§ Exercise:
Your task is to copy the records that follow exactly, minus any images.

§ Data entries:
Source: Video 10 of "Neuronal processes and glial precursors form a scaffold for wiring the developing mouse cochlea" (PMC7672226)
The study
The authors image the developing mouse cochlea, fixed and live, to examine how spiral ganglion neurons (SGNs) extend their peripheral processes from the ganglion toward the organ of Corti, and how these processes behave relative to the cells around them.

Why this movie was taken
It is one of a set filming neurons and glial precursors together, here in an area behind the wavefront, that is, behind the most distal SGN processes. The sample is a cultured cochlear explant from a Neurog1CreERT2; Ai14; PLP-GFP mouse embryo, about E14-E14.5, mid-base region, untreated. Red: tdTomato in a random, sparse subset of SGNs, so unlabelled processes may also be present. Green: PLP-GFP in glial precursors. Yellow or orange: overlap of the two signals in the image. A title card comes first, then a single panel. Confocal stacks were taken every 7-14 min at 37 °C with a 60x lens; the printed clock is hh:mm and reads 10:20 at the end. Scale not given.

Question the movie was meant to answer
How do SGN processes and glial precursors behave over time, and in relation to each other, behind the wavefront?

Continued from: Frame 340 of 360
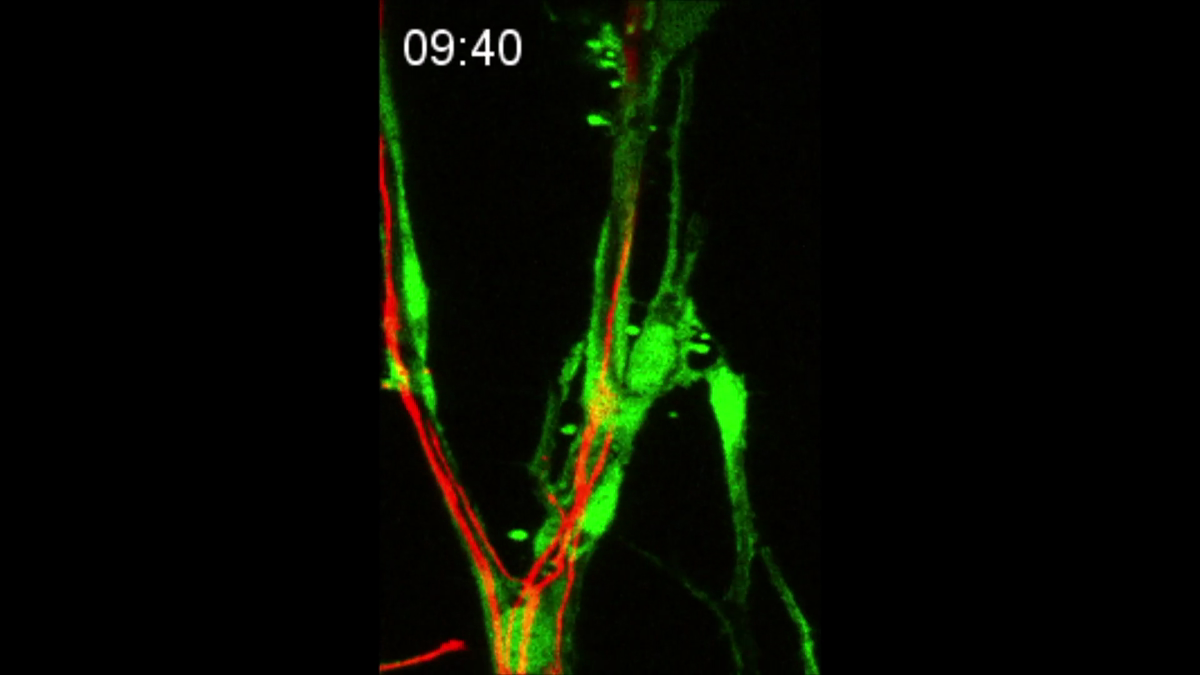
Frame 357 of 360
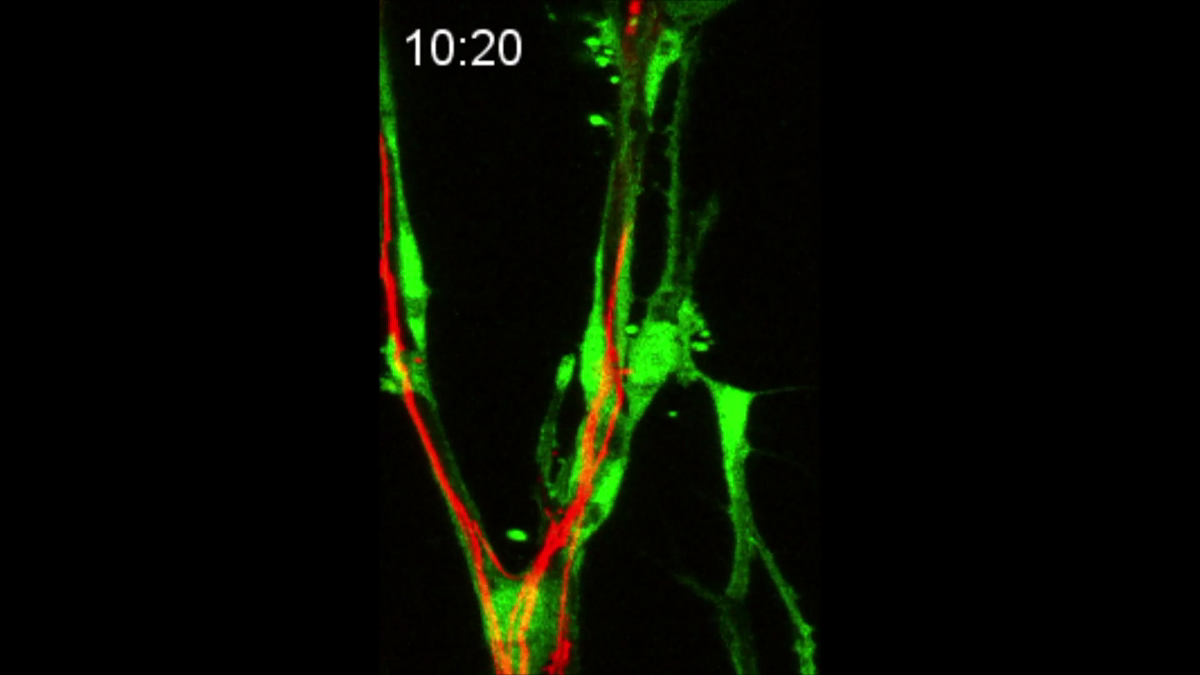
Processes keep testing and abandoning routes while the glial tract persists. The tip without visible PLP-GFP near the trunk shortens from 09:50 and is gone by 10:10, so its glia-free advance did not last, although a focal shift could contribute. On the left strand, the thickened follower keeps climbing beside the earlier neurite until at least 10:10. A separate thin neurite nearer the fork loses its distal end steadily over the same period while its neighbours stay intact. It is probably retracting, unless it is zippering onto the thicker neurite.

Centrally, the climbing growth cone merges with the bundle by 09:50 and can no longer be told apart from it. A fine branch onto the isolated glial process lengthens around 10:00, then fragments by 10:20, while a thick labelled growth front gathers on the bundle and another splayed tip enters from the trunk. Established neurites plus glia probably offer firmer adhesion than a lone glial process. The distal stretch of the central neurites stays dim, with labelled lengths still visible beyond it until 10:10, which fits a bend out of the imaged depth better than breakage.

The isolated glial precursor broadens distally, extends side filopodia and links to neighbouring glial membrane at both ends, joining a glial network rather than migrating.

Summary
Behind the wavefront, SGN processes and glial precursors build a shared tract: processes advance over existing neurites and glia, while glia migrate along established neurites and divide there. Glial strands are already present at the start. By 01:50 a neurite extending beyond obvious glia has shortened, leaving a very faint thread along its route. A follower climbs from the fork beside the first left process from 00:40, and between 02:00 and 03:20 growth cones climb the left and central strands. Glia divide at about 00:30-00:50, at 03:20-03:30 and probably at 05:30-06:00; neurites crossing the later two cells stay intact, and daughters of the 03:30 division spread both ways along the tract. From 03:30 to 08:40 the right-hand neurite fragments and disappears despite glial contact. A growth cone explores an isolated glial process from 06:00, joins the central bundle by 07:20, advances until 08:00, then withdraws to a stub by 09:30. A second growth cone from the trunk meanwhile climbs the same bundle, fastest after 09:20. Glia slide distally in loose chains, leaving neurites with little visible cover for more than an hour. By 10:20 central processes remain bundled, a splayed tip enters from the trunk, and glia still line the tract.

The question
The movie answers this partly. Behind the wavefront, both populations are mobile: most sustained SGN extension runs along tracts containing glia and neurites (03:20, 05:20, 09:40), and glia slide along neurites that remain in place (08:40). Processes also retract, switch substrate and pause, and one withdraws while another climbs the same bundle, so glial contact does not ensure growth. Excursions without visible PLP-GFP were brief, which suggests that glia or fellow neurites stabilise extension. The movie cannot separate these two substrates, because unlabelled neurites may lie inside every strand and overlap does not prove contact; even the seemingly isolated glial precursor moves along a faint thread. It is one field, with no glial removal and no comparison with the wavefront, so it shows association rather than dependence. In mice lacking Schwann cells, SGN processes still reach the organ of Corti but many overshoot it (PMC3981815), which fits glia improving targeting without being essential for outgrowth.

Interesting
Glial precursors divide on the tract while neurites stay intact (03:20-03:30, probably again at 06:00), and daughters can separate in opposite directions. Division may supply cover locally. I am confident of the first two divisions, less of the third and of their purpose. Blocking proliferation and measuring glial coverage and neurite stability would test it.

A process is pruned beside glia, and an isolated glial precursor thickens a process onto the stump (03:30-08:40). Glia might clear debris, as satellite glia clear apoptotic neurons in dorsal root ganglia (PMC6987110), or the neurite may simply degenerate. Fragmentation is clear; uptake is a guess. Lysosomal reporters with three-dimensional imaging, or blocking phagocytic receptors, could distinguish them.

Bulb-tipped glial protrusions appear beside the central strand by about 01:10 and others remain after the cell moves (05:20-10:20); a similar bulb near the fork stays from about 04:00 to the end. They could be retraction remnants, anchored to matrix or unlabelled cells, or resemble migrasomes, which form as swellings on retraction fibres (PMC9950420). I am confident they persist, but not of their identity. Electron microscopy and migrasome markers such as tetraspanin-4 would help, as would testing whether later growth cones respond to them.

§ Exercise answer:
Source: Video 10 of "Neuronal processes and glial precursors form a scaffold for wiring the developing mouse cochlea" (PMC7672226)
The study
The authors image the developing mouse cochlea, fixed and live, to examine how spiral ganglion neurons (SGNs) extend their peripheral processes from the ganglion toward the organ of Corti, and how these processes behave relative to the cells around them.

Why this movie was taken
It is one of a set filming neurons and glial precursors together, here in an area behind the wavefront, that is, behind the most distal SGN processes. The sample is a cultured cochlear explant from a Neurog1CreERT2; Ai14; PLP-GFP mouse embryo, about E14-E14.5, mid-base region, untreated. Red: tdTomato in a random, sparse subset of SGNs, so unlabelled processes may also be present. Green: PLP-GFP in glial precursors. Yellow or orange: overlap of the two signals in the image. A title card comes first, then a single panel. Confocal stacks were taken every 7-14 min at 37 °C with a 60x lens; the printed clock is hh:mm and reads 10:20 at the end. Scale not given.

Question the movie was meant to answer
How do SGN processes and glial precursors behave over time, and in relation to each other, behind the wavefront?

Continued from: Frame 340 of 360
Frame 357 of 360
Processes keep testing and abandoning routes while the glial tract persists. The tip without visible PLP-GFP near the trunk shortens from 09:50 and is gone by 10:10, so its glia-free advance did not last, although a focal shift could contribute. On the left strand, the thickened follower keeps climbing beside the earlier neurite until at least 10:10. A separate thin neurite nearer the fork loses its distal end steadily over the same period while its neighbours stay intact. It is probably retracting, unless it is zippering onto the thicker neurite.

Centrally, the climbing growth cone merges with the bundle by 09:50 and can no longer be told apart from it. A fine branch onto the isolated glial process lengthens around 10:00, then fragments by 10:20, while a thick labelled growth front gathers on the bundle and another splayed tip enters from the trunk. Established neurites plus glia probably offer firmer adhesion than a lone glial process. The distal stretch of the central neurites stays dim, with labelled lengths still visible beyond it until 10:10, which fits a bend out of the imaged depth better than breakage.

The isolated glial precursor broadens distally, extends side filopodia and links to neighbouring glial membrane at both ends, joining a glial network rather than migrating.

Summary
Behind the wavefront, SGN processes and glial precursors build a shared tract: processes advance over existing neurites and glia, while glia migrate along established neurites and divide there. Glial strands are already present at the start. By 01:50 a neurite extending beyond obvious glia has shortened, leaving a very faint thread along its route. A follower climbs from the fork beside the first left process from 00:40, and between 02:00 and 03:20 growth cones climb the left and central strands. Glia divide at about 00:30-00:50, at 03:20-03:30 and probably at 05:30-06:00; neurites crossing the later two cells stay intact, and daughters of the 03:30 division spread both ways along the tract. From 03:30 to 08:40 the right-hand neurite fragments and disappears despite glial contact. A growth cone explores an isolated glial process from 06:00, joins the central bundle by 07:20, advances until 08:00, then withdraws to a stub by 09:30. A second growth cone from the trunk meanwhile climbs the same bundle, fastest after 09:20. Glia slide distally in loose chains, leaving neurites with little visible cover for more than an hour. By 10:20 central processes remain bundled, a splayed tip enters from the trunk, and glia still line the tract.

The question
The movie answers this partly. Behind the wavefront, both populations are mobile: most sustained SGN extension runs along tracts containing glia and neurites (03:20, 05:20, 09:40), and glia slide along neurites that remain in place (08:40). Processes also retract, switch substrate and pause, and one withdraws while another climbs the same bundle, so glial contact does not ensure growth. Excursions without visible PLP-GFP were brief, which suggests that glia or fellow neurites stabilise extension. The movie cannot separate these two substrates, because unlabelled neurites may lie inside every strand and overlap does not prove contact; even the seemingly isolated glial precursor moves along a faint thread. It is one field, with no glial removal and no comparison with the wavefront, so it shows association rather than dependence. In mice lacking Schwann cells, SGN processes still reach the organ of Corti but many overshoot it (PMC3981815), which fits glia improving targeting without being essential for outgrowth.

Interesting
Glial precursors divide on the tract while neurites stay intact (03:20-03:30, probably again at 06:00), and daughters can separate in opposite directions. Division may supply cover locally. I am confident of the first two divisions, less of the third and of their purpose. Blocking proliferation and measuring glial coverage and neurite stability would test it.

A process is pruned beside glia, and an isolated glial precursor thickens a process onto the stump (03:30-08:40). Glia might clear debris, as satellite glia clear apoptotic neurons in dorsal root ganglia (PMC6987110), or the neurite may simply degenerate. Fragmentation is clear; uptake is a guess. Lysosomal reporters with three-dimensional imaging, or blocking phagocytic receptors, could distinguish them.

Bulb-tipped glial protrusions appear beside the central strand by about 01:10 and others remain after the cell moves (05:20-10:20); a similar bulb near the fork stays from about 04:00 to the end. They could be retraction remnants, anchored to matrix or unlabelled cells, or resemble migrasomes, which form as swellings on retraction fibres (PMC9950420). I am confident they persist, but not of their identity. Electron microscopy and migrasome markers such as tetraspanin-4 would help, as would testing whether later growth cones respond to them.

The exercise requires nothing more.